*** Records to use ***
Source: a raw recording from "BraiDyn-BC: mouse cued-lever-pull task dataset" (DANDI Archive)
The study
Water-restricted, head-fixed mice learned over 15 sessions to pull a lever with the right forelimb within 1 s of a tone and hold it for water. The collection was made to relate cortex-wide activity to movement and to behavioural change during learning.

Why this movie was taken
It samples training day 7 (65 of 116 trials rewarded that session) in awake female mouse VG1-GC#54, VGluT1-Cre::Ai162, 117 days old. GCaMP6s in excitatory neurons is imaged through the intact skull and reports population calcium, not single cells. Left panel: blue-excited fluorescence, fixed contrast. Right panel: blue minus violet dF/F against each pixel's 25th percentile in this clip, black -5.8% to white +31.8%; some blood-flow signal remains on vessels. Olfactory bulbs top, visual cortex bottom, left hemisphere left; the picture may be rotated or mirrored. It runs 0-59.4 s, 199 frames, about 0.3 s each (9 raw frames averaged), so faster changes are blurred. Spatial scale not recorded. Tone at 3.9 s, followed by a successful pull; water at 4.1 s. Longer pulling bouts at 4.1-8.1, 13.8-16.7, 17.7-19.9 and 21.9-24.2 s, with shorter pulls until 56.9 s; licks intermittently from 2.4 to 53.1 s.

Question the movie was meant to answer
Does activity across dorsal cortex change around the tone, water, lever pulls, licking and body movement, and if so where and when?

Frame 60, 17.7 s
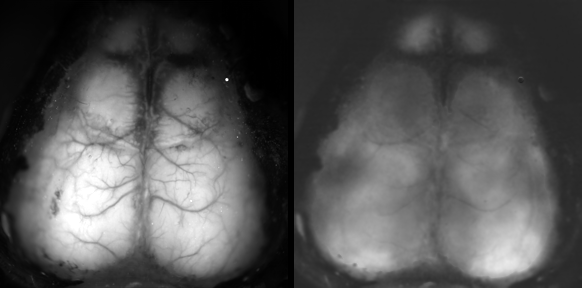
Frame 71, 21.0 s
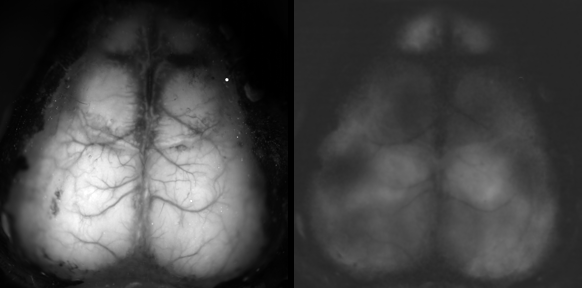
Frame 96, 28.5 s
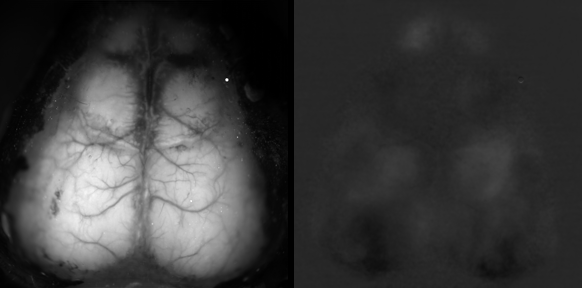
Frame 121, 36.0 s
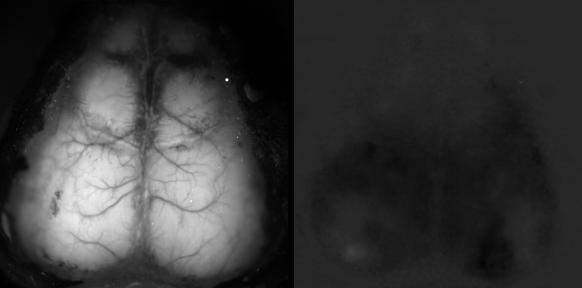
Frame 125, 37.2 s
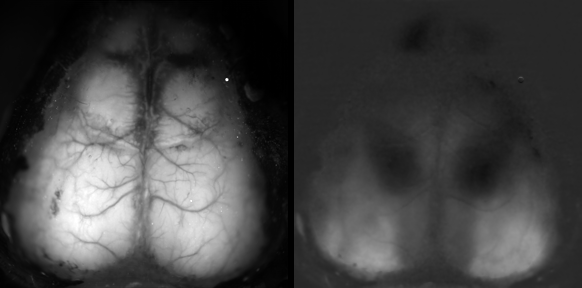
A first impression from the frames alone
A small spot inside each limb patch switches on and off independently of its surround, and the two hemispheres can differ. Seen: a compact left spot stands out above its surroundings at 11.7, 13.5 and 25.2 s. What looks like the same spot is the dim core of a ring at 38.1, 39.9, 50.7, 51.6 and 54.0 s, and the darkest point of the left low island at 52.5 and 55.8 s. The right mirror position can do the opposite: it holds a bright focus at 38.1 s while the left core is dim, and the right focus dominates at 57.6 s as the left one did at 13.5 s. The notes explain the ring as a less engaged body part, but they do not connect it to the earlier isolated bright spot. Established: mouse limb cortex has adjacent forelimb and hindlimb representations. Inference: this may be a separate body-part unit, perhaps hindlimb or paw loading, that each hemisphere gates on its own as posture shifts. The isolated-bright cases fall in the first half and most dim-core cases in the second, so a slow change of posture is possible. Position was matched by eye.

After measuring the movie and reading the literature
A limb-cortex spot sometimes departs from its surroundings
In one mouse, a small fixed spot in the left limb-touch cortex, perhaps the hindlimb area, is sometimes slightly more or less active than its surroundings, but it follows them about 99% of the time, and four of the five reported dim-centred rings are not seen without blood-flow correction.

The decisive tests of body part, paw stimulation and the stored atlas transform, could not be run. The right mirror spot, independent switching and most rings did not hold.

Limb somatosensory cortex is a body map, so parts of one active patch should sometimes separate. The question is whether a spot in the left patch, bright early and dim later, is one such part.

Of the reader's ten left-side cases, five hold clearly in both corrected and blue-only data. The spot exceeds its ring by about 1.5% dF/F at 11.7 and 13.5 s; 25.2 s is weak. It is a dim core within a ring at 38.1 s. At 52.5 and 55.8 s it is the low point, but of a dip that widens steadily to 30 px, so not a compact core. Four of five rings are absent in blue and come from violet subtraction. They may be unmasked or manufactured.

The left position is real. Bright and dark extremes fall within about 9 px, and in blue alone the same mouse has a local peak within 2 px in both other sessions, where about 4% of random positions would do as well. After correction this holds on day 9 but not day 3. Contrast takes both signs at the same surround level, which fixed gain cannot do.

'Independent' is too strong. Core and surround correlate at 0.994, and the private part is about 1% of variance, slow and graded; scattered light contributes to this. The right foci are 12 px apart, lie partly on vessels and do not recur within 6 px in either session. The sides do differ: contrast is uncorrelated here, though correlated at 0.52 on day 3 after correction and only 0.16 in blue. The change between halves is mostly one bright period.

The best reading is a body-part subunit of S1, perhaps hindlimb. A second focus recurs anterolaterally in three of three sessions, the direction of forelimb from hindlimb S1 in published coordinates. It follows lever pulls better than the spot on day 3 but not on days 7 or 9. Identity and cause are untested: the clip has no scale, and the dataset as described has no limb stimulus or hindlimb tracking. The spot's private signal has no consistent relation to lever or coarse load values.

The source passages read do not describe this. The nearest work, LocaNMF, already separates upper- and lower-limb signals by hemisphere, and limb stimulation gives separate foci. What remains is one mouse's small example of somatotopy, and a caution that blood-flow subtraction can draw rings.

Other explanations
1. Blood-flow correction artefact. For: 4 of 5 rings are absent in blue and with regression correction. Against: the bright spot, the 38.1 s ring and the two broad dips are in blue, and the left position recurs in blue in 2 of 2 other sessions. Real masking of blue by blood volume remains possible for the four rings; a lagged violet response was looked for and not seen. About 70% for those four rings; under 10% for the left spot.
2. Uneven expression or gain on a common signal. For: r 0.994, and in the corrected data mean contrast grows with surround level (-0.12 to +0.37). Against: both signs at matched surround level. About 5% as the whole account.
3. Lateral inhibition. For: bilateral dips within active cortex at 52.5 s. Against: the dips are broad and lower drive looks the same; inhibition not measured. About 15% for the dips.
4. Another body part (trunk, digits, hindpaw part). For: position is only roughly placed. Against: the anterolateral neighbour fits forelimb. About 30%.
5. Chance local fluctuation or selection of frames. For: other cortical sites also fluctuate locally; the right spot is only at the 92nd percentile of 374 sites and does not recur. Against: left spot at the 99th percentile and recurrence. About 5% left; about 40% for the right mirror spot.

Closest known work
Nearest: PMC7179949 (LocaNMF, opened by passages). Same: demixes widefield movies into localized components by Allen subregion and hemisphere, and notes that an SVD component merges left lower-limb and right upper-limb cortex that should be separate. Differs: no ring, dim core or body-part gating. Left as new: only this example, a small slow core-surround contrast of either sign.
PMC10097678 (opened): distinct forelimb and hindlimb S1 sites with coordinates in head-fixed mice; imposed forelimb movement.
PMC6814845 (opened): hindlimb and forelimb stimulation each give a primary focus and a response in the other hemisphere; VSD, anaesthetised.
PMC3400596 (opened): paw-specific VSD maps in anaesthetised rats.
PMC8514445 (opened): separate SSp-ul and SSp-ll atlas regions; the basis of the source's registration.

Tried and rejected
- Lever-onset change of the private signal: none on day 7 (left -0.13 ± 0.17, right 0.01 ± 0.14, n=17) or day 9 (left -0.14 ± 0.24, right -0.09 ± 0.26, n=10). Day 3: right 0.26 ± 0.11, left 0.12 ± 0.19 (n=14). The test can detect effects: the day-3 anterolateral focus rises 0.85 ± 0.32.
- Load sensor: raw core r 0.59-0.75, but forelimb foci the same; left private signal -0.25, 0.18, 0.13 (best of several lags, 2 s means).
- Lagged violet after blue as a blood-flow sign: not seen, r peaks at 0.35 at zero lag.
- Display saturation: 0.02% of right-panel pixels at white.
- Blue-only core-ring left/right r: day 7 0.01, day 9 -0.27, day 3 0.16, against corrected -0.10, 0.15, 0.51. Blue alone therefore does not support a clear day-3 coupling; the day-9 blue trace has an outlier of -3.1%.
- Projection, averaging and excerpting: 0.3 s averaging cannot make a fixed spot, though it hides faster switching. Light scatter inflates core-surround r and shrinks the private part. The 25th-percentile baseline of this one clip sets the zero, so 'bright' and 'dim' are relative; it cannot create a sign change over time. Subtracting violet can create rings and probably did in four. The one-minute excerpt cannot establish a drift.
*** End of Records to use ***
*** Records to use ***
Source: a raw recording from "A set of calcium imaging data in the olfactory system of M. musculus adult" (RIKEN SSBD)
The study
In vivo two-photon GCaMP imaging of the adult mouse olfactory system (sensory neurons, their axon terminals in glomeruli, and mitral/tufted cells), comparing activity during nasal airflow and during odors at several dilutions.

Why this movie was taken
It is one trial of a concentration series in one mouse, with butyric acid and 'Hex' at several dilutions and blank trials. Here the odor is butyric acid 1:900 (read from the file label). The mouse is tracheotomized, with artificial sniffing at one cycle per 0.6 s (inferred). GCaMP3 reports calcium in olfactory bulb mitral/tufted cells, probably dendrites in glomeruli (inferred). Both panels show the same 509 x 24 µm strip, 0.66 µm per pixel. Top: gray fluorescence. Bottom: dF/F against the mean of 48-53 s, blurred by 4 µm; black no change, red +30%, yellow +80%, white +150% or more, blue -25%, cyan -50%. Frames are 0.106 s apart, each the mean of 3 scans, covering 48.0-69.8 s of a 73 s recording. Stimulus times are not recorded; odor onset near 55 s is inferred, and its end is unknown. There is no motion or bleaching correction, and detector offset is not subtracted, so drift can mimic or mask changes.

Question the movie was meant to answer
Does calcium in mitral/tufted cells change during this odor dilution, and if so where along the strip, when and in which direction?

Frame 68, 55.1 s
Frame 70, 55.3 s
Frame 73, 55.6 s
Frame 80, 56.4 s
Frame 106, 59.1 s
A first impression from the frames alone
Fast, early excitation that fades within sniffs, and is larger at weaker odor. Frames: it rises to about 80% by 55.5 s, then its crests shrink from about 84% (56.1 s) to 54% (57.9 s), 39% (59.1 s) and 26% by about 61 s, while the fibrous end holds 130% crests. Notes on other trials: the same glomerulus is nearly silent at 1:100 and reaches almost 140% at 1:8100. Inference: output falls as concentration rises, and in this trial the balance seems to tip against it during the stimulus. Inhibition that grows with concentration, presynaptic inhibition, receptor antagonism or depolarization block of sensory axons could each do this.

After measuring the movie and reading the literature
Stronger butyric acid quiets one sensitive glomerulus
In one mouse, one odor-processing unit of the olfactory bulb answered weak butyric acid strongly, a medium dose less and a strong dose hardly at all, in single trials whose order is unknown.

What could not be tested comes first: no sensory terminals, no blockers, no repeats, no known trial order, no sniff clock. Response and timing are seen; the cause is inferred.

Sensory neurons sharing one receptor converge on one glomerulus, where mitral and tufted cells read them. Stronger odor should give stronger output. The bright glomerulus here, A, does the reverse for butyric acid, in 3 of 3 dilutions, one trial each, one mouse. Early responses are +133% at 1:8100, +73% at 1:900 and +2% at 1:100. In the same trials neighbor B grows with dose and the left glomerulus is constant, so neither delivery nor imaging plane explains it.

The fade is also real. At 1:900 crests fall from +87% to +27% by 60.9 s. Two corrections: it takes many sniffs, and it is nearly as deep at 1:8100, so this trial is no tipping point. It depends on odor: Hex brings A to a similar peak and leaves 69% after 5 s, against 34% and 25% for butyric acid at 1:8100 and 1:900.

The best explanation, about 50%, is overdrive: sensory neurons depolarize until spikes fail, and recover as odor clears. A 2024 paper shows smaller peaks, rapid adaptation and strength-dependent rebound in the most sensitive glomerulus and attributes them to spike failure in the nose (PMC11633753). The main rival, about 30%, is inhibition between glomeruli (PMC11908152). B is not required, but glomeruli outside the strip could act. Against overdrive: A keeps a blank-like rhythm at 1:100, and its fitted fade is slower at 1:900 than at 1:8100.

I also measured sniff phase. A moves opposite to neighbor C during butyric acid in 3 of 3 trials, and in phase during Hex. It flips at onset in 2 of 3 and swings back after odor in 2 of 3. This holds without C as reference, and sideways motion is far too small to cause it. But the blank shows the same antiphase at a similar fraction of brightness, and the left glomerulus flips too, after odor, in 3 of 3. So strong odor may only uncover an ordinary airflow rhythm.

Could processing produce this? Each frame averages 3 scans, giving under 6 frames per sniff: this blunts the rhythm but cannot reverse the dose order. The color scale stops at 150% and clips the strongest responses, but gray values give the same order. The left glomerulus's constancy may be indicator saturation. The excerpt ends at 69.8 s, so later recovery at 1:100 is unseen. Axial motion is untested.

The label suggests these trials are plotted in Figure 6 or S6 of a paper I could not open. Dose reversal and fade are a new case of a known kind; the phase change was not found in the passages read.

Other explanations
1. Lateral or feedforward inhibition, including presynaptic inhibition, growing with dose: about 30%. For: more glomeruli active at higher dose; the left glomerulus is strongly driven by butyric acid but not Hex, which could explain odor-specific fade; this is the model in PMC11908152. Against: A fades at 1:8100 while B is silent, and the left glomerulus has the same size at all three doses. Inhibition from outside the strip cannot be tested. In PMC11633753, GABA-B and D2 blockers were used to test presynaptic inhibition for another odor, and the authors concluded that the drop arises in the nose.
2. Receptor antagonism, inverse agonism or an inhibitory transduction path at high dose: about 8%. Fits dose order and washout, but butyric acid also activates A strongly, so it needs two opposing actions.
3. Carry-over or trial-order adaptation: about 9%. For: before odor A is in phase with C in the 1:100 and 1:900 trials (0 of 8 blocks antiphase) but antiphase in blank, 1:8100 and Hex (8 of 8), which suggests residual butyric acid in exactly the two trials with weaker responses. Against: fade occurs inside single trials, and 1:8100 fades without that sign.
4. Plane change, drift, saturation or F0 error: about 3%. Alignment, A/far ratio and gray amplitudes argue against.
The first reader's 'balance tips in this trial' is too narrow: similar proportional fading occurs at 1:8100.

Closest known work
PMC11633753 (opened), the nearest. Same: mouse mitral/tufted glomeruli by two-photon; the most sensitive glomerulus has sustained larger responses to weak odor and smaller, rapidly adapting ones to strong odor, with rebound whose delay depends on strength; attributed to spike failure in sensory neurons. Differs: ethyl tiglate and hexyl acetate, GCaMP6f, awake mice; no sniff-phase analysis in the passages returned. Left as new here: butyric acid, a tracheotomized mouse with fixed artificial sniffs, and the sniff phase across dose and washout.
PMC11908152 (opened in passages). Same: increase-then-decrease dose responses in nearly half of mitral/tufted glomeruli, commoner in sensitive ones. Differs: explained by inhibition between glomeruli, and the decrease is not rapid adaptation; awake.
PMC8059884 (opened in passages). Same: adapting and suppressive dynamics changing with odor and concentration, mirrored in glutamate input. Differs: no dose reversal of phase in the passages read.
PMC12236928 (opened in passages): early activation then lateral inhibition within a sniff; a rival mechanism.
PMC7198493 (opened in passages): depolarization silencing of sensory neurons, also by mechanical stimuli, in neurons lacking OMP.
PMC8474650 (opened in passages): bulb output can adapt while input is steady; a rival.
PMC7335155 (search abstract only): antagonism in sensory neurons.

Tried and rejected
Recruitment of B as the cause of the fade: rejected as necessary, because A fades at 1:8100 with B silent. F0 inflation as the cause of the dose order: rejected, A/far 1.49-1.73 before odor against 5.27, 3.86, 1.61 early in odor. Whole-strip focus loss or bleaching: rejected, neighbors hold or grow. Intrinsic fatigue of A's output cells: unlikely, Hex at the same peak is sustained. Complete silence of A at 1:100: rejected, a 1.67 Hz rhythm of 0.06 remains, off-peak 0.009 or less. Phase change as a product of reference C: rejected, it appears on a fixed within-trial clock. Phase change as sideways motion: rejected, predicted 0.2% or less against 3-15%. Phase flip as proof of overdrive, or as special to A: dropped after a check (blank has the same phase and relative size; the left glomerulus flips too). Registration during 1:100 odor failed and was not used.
*** End of Records to use ***
=== Description of the task ===
Give back, exactly as written, the stretch from the line with "Frame 68, 55.1 s" through the line with "Frame 106, 59.1 s", and no other lines from the records above.

=== Completed task ===
Frame 68, 55.1 s
Frame 70, 55.3 s
Frame 73, 55.6 s
Frame 80, 56.4 s
Frame 106, 59.1 s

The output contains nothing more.